You leave to find the next god on your list
And encounter an otter who knows how to twist.
He's having a party in a forest of kelp,
And you're not sure that he even needs your help—
He takes you to a grove away from the fun,
Allowing you to tell him of the hungry one.
He gives you a seed for the larva to plant;
If allowed to grow, much food it will grant.
So you return to the pod and plant the seed,
Which the larva sets upon with insatiable greed.

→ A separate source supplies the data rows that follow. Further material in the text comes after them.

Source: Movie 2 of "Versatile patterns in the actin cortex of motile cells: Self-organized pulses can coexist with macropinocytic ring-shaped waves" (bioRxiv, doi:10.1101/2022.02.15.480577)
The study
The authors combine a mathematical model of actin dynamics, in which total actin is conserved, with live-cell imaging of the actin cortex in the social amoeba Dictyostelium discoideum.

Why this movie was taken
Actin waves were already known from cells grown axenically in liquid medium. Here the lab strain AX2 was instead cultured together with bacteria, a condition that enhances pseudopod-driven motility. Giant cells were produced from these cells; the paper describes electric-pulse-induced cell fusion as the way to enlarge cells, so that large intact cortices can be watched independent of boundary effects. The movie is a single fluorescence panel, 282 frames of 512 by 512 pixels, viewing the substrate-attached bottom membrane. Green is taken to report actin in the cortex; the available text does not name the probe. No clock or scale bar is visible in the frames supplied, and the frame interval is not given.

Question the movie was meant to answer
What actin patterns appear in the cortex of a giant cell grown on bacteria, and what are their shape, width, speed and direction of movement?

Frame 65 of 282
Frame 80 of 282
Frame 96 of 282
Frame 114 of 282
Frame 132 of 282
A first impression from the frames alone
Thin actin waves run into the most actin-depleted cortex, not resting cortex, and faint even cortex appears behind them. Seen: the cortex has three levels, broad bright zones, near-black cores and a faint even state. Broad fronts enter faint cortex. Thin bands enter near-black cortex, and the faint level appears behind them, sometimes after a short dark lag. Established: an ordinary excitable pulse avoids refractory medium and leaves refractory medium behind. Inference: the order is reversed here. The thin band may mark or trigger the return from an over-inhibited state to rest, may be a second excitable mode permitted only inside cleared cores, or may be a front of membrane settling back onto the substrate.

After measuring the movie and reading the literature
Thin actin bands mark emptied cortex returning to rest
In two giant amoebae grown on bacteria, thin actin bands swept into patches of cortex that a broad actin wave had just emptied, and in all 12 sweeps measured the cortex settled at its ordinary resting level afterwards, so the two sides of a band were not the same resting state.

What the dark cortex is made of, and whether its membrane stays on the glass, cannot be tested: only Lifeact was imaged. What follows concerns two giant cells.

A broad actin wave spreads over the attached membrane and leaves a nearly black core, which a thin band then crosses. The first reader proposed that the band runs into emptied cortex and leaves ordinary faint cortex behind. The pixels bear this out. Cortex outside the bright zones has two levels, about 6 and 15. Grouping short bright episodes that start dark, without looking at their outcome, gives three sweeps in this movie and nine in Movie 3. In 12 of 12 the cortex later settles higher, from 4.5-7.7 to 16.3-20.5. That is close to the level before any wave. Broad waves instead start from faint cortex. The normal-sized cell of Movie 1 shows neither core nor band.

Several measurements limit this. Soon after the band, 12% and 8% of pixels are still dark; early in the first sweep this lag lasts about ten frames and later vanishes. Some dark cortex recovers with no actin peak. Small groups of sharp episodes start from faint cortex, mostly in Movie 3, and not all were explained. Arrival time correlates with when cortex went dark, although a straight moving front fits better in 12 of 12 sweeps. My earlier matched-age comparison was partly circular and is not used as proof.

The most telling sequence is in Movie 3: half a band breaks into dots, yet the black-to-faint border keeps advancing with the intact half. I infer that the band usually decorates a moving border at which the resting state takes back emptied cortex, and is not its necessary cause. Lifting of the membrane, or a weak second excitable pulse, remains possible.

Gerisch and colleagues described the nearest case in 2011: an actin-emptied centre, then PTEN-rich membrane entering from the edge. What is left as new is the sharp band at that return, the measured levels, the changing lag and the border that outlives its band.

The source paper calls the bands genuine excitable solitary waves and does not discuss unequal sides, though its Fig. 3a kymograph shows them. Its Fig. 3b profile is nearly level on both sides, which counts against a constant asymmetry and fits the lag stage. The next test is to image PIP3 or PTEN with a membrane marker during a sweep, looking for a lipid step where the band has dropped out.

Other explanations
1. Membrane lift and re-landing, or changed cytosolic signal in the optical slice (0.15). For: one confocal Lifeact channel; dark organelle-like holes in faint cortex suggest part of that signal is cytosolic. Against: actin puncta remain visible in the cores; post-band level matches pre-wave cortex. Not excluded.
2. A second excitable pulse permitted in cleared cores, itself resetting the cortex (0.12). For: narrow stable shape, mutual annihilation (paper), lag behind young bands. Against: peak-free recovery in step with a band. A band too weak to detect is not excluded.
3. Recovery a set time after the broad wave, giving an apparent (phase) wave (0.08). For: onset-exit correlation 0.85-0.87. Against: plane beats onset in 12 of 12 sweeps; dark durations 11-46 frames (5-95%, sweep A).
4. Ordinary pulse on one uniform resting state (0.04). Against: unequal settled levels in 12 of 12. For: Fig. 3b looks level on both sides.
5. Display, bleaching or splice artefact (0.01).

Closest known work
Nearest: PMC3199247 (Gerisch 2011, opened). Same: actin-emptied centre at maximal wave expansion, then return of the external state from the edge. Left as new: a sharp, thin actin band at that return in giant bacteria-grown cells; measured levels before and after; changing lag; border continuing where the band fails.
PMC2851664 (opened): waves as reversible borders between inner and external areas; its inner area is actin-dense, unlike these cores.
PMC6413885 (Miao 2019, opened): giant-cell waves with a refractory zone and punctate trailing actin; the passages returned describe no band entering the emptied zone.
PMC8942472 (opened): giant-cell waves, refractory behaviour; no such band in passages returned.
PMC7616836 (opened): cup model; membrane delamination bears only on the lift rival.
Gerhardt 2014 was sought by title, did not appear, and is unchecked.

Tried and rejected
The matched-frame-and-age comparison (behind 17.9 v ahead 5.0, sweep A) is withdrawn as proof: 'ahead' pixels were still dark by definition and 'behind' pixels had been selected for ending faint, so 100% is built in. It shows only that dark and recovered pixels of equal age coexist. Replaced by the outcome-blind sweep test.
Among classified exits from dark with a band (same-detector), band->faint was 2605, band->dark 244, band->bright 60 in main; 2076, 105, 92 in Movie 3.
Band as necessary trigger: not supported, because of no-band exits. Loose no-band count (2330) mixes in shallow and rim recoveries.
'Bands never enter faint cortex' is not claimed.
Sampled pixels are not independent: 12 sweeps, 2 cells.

The first big choice is upon you, now,
As every choice will determine how
The gods all learn and interact with each other—
'Cause one way or another,
The new world MUST be made;
This Ocean is temporary, it WILL fade.
If the gods learned their lessons well,
Then surely the new world will be swell.
But if they didn't learn, what then?
Well then you ready your archival pen;
Once the new world is made, your role is to observe—
You'll record everything with the intent to preserve.
A world made by an immature god
Will be thrown into war, its creation flawed.
Although a world made by a god more mature,
Can still go to war with the other gods, for sure.
If any god did not learn their Ocean-borne lesson,
Then they'll try to take the new world with aggression.
Which side will prevail?
Did you make a harmonic world, or fail?
No matter the outcome
It's something to learn from—
Are you ready to do it all over again?
The next cycle is once again due to begin.